С Шарерами под каштаном.
Смерть.
Дискуссия с господином д’Ормоном за столом, философская. Безусловно самый блистательный из всех моих диспутов! Я говорю ему: «В вашем Ренане сидит скрытый Бергсон», на что старичок, не расслышав ни одного слова, отвечает: «Монаду надо понимать именно так, поверьте мне, я, я все это продумал, да и Демокрит…» Я (грубо): «Не верю Феокриту!» Он (обаятельно, с величайшим почтением): «Что? Гераклит? Конечно, конечно, в какой-то степени я разделяю ваши чувства, cher Monsieur, но гераклитовские горизонты…» Нас слушали благоговейно в глубоком молчании, весь стол сконцентрировался у наших уст, когда в конце старичок хлопнул меня по плечу: Nous sommes du même étage (мы с тобой одного уровня).
Гектор, Жан, Рауль, Доминик. 14, 15, 16 лет. Меняют приборы, носят еду, ловкие, танцующие — неужели этот балет лишь для того, чтобы обслужить нас, или же это мы объедаемся и распускаем как павлиний хвост наши достоинства только для того, чтобы они могли танцевать? К вечеру они покидают кухни и оставляют посудные шкафы, летят в парк, на спортплощадки, на теннисные корты, вскакивают на мотоциклы, и тогда св.
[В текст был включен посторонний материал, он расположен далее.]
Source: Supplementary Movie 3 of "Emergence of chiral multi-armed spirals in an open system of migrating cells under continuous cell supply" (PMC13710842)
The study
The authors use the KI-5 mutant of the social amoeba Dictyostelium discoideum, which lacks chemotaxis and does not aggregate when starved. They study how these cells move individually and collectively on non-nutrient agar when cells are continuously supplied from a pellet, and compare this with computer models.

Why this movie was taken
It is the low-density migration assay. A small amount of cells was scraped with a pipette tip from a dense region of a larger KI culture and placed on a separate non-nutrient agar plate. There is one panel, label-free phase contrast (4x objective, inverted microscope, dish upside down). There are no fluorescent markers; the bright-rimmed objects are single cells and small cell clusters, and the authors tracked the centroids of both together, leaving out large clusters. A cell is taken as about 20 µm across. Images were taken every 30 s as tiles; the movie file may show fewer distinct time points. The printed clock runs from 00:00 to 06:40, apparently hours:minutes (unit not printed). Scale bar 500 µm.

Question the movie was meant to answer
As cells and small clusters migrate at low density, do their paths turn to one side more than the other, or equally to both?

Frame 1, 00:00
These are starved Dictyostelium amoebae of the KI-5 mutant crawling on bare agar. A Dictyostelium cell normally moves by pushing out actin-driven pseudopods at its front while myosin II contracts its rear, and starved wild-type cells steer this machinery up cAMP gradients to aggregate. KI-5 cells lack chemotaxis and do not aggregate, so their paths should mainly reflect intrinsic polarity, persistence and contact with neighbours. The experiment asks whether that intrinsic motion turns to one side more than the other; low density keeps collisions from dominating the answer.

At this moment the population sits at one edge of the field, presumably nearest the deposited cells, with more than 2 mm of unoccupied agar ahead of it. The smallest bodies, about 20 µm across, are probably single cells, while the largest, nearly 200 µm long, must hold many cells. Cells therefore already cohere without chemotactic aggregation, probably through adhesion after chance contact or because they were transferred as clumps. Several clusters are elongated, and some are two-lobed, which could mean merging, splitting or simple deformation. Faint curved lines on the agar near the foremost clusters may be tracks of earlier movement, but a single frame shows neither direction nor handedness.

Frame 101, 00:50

Людовик, башня, готические фасады, конгрессы, съезды, художники, ученые — все это падает ниц перед этими детьми, как перед иноязычным захватчиком.
1966
[58]
Год с лишним прошел с тех пор, как я поселился в городке Ванс, в двадцати километрах от Ниццы, на склоне Приморских Альп — место шикарное, множество вилл, причудливо скрытых в пальмовых рощицах за стенами розовых кустов, в зарослях мимоз.